WORK TO COMPLETE
Without leaving out a single line, copy the records exactly.

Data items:
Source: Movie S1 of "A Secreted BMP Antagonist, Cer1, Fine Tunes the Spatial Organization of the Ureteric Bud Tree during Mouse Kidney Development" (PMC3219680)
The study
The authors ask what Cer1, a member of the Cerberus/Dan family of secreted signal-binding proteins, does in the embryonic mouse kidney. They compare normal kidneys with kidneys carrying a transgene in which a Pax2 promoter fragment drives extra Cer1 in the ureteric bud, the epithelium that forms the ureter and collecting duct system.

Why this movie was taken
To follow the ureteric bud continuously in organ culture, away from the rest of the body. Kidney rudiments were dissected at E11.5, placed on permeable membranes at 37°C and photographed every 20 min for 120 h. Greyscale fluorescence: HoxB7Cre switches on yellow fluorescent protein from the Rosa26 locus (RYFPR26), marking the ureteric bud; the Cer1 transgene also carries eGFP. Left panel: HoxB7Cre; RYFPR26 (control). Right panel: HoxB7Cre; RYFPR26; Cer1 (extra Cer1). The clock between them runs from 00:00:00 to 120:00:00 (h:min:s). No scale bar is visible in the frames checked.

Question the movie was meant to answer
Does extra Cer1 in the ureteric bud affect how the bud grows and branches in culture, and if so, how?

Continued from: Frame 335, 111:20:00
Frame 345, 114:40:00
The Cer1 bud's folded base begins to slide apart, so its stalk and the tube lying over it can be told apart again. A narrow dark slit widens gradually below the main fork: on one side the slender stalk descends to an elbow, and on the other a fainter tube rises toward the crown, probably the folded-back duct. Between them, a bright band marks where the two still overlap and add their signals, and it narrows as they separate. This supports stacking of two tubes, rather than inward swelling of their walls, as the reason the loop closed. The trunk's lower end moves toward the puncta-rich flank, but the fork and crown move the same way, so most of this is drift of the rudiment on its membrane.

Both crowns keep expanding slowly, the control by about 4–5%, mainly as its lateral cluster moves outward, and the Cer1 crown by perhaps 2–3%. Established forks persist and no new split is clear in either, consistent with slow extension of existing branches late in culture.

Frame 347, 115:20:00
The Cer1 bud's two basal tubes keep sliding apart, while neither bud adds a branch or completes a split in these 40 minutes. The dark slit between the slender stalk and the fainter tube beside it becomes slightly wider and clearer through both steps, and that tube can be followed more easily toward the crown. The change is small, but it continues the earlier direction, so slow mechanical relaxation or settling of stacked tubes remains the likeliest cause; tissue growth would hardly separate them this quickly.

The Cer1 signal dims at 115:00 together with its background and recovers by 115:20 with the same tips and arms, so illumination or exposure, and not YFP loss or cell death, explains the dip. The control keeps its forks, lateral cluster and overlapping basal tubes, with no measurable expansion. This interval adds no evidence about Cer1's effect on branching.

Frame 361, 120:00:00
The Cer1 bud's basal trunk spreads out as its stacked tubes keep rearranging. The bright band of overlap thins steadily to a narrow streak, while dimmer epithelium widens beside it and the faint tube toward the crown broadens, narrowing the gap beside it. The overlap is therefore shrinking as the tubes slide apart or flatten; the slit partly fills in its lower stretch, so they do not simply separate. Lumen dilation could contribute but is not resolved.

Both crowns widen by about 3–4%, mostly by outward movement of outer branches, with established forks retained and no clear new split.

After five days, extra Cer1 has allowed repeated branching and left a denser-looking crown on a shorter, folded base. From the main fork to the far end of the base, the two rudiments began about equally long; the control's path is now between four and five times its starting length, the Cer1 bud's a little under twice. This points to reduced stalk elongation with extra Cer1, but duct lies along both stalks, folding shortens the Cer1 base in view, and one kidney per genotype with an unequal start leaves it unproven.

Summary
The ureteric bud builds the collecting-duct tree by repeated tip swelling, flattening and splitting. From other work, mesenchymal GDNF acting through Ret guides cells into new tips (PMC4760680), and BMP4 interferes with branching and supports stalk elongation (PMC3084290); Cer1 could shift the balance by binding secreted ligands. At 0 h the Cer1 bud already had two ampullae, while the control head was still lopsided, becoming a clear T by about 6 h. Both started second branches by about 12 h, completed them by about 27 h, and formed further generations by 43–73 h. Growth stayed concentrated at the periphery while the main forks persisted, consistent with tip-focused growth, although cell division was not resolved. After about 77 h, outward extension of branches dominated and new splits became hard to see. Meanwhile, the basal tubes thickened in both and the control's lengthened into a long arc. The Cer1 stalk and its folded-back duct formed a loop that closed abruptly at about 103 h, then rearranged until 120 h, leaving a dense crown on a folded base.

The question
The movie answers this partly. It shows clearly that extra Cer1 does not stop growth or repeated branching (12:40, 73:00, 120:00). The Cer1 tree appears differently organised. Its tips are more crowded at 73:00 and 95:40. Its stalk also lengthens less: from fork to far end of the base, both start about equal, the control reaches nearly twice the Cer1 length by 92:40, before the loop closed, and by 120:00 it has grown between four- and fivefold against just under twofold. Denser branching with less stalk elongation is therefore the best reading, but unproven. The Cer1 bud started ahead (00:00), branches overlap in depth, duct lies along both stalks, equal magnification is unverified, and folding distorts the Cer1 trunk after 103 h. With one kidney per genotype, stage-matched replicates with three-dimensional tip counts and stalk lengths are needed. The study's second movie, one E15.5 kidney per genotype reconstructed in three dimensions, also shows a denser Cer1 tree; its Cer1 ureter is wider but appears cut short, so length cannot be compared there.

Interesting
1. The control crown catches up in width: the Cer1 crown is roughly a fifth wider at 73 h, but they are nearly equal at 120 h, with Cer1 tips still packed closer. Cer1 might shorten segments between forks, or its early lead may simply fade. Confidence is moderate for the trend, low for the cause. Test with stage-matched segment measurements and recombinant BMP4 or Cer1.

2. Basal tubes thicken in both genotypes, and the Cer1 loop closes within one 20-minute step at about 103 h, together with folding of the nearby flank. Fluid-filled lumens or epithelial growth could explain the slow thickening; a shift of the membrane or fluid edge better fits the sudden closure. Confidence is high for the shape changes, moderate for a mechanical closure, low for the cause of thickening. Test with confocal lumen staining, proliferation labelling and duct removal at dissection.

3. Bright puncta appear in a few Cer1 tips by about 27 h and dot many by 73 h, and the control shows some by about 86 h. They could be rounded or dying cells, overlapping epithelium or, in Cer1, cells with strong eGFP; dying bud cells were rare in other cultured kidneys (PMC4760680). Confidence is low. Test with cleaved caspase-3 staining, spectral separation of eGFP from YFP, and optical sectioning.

EXERCISE SOLUTION
Source: Movie S1 of "A Secreted BMP Antagonist, Cer1, Fine Tunes the Spatial Organization of the Ureteric Bud Tree during Mouse Kidney Development" (PMC3219680)
The study
The authors ask what Cer1, a member of the Cerberus/Dan family of secreted signal-binding proteins, does in the embryonic mouse kidney. They compare normal kidneys with kidneys carrying a transgene in which a Pax2 promoter fragment drives extra Cer1 in the ureteric bud, the epithelium that forms the ureter and collecting duct system.

Why this movie was taken
To follow the ureteric bud continuously in organ culture, away from the rest of the body. Kidney rudiments were dissected at E11.5, placed on permeable membranes at 37°C and photographed every 20 min for 120 h. Greyscale fluorescence: HoxB7Cre switches on yellow fluorescent protein from the Rosa26 locus (RYFPR26), marking the ureteric bud; the Cer1 transgene also carries eGFP. Left panel: HoxB7Cre; RYFPR26 (control). Right panel: HoxB7Cre; RYFPR26; Cer1 (extra Cer1). The clock between them runs from 00:00:00 to 120:00:00 (h:min:s). No scale bar is visible in the frames checked.

Question the movie was meant to answer
Does extra Cer1 in the ureteric bud affect how the bud grows and branches in culture, and if so, how?

Continued from: Frame 335, 111:20:00
Frame 345, 114:40:00
The Cer1 bud's folded base begins to slide apart, so its stalk and the tube lying over it can be told apart again. A narrow dark slit widens gradually below the main fork: on one side the slender stalk descends to an elbow, and on the other a fainter tube rises toward the crown, probably the folded-back duct. Between them, a bright band marks where the two still overlap and add their signals, and it narrows as they separate. This supports stacking of two tubes, rather than inward swelling of their walls, as the reason the loop closed. The trunk's lower end moves toward the puncta-rich flank, but the fork and crown move the same way, so most of this is drift of the rudiment on its membrane.

Both crowns keep expanding slowly, the control by about 4–5%, mainly as its lateral cluster moves outward, and the Cer1 crown by perhaps 2–3%. Established forks persist and no new split is clear in either, consistent with slow extension of existing branches late in culture.

Frame 347, 115:20:00
The Cer1 bud's two basal tubes keep sliding apart, while neither bud adds a branch or completes a split in these 40 minutes. The dark slit between the slender stalk and the fainter tube beside it becomes slightly wider and clearer through both steps, and that tube can be followed more easily toward the crown. The change is small, but it continues the earlier direction, so slow mechanical relaxation or settling of stacked tubes remains the likeliest cause; tissue growth would hardly separate them this quickly.

The Cer1 signal dims at 115:00 together with its background and recovers by 115:20 with the same tips and arms, so illumination or exposure, and not YFP loss or cell death, explains the dip. The control keeps its forks, lateral cluster and overlapping basal tubes, with no measurable expansion. This interval adds no evidence about Cer1's effect on branching.

Frame 361, 120:00:00
The Cer1 bud's basal trunk spreads out as its stacked tubes keep rearranging. The bright band of overlap thins steadily to a narrow streak, while dimmer epithelium widens beside it and the faint tube toward the crown broadens, narrowing the gap beside it. The overlap is therefore shrinking as the tubes slide apart or flatten; the slit partly fills in its lower stretch, so they do not simply separate. Lumen dilation could contribute but is not resolved.

Both crowns widen by about 3–4%, mostly by outward movement of outer branches, with established forks retained and no clear new split.

After five days, extra Cer1 has allowed repeated branching and left a denser-looking crown on a shorter, folded base. From the main fork to the far end of the base, the two rudiments began about equally long; the control's path is now between four and five times its starting length, the Cer1 bud's a little under twice. This points to reduced stalk elongation with extra Cer1, but duct lies along both stalks, folding shortens the Cer1 base in view, and one kidney per genotype with an unequal start leaves it unproven.

Summary
The ureteric bud builds the collecting-duct tree by repeated tip swelling, flattening and splitting. From other work, mesenchymal GDNF acting through Ret guides cells into new tips (PMC4760680), and BMP4 interferes with branching and supports stalk elongation (PMC3084290); Cer1 could shift the balance by binding secreted ligands. At 0 h the Cer1 bud already had two ampullae, while the control head was still lopsided, becoming a clear T by about 6 h. Both started second branches by about 12 h, completed them by about 27 h, and formed further generations by 43–73 h. Growth stayed concentrated at the periphery while the main forks persisted, consistent with tip-focused growth, although cell division was not resolved. After about 77 h, outward extension of branches dominated and new splits became hard to see. Meanwhile, the basal tubes thickened in both and the control's lengthened into a long arc. The Cer1 stalk and its folded-back duct formed a loop that closed abruptly at about 103 h, then rearranged until 120 h, leaving a dense crown on a folded base.

The question
The movie answers this partly. It shows clearly that extra Cer1 does not stop growth or repeated branching (12:40, 73:00, 120:00). The Cer1 tree appears differently organised. Its tips are more crowded at 73:00 and 95:40. Its stalk also lengthens less: from fork to far end of the base, both start about equal, the control reaches nearly twice the Cer1 length by 92:40, before the loop closed, and by 120:00 it has grown between four- and fivefold against just under twofold. Denser branching with less stalk elongation is therefore the best reading, but unproven. The Cer1 bud started ahead (00:00), branches overlap in depth, duct lies along both stalks, equal magnification is unverified, and folding distorts the Cer1 trunk after 103 h. With one kidney per genotype, stage-matched replicates with three-dimensional tip counts and stalk lengths are needed. The study's second movie, one E15.5 kidney per genotype reconstructed in three dimensions, also shows a denser Cer1 tree; its Cer1 ureter is wider but appears cut short, so length cannot be compared there.

Interesting
1. The control crown catches up in width: the Cer1 crown is roughly a fifth wider at 73 h, but they are nearly equal at 120 h, with Cer1 tips still packed closer. Cer1 might shorten segments between forks, or its early lead may simply fade. Confidence is moderate for the trend, low for the cause. Test with stage-matched segment measurements and recombinant BMP4 or Cer1.

2. Basal tubes thicken in both genotypes, and the Cer1 loop closes within one 20-minute step at about 103 h, together with folding of the nearby flank. Fluid-filled lumens or epithelial growth could explain the slow thickening; a shift of the membrane or fluid edge better fits the sudden closure. Confidence is high for the shape changes, moderate for a mechanical closure, low for the cause of thickening. Test with confocal lumen staining, proliferation labelling and duct removal at dissection.

3. Bright puncta appear in a few Cer1 tips by about 27 h and dot many by 73 h, and the control shows some by about 86 h. They could be rounded or dying cells, overlapping epithelium or, in Cer1, cells with strong eGFP; dying bud cells were rare in other cultured kidneys (PMC4760680). Confidence is low. Test with cleaved caspase-3 staining, spectral separation of eGFP from YFP, and optical sectioning.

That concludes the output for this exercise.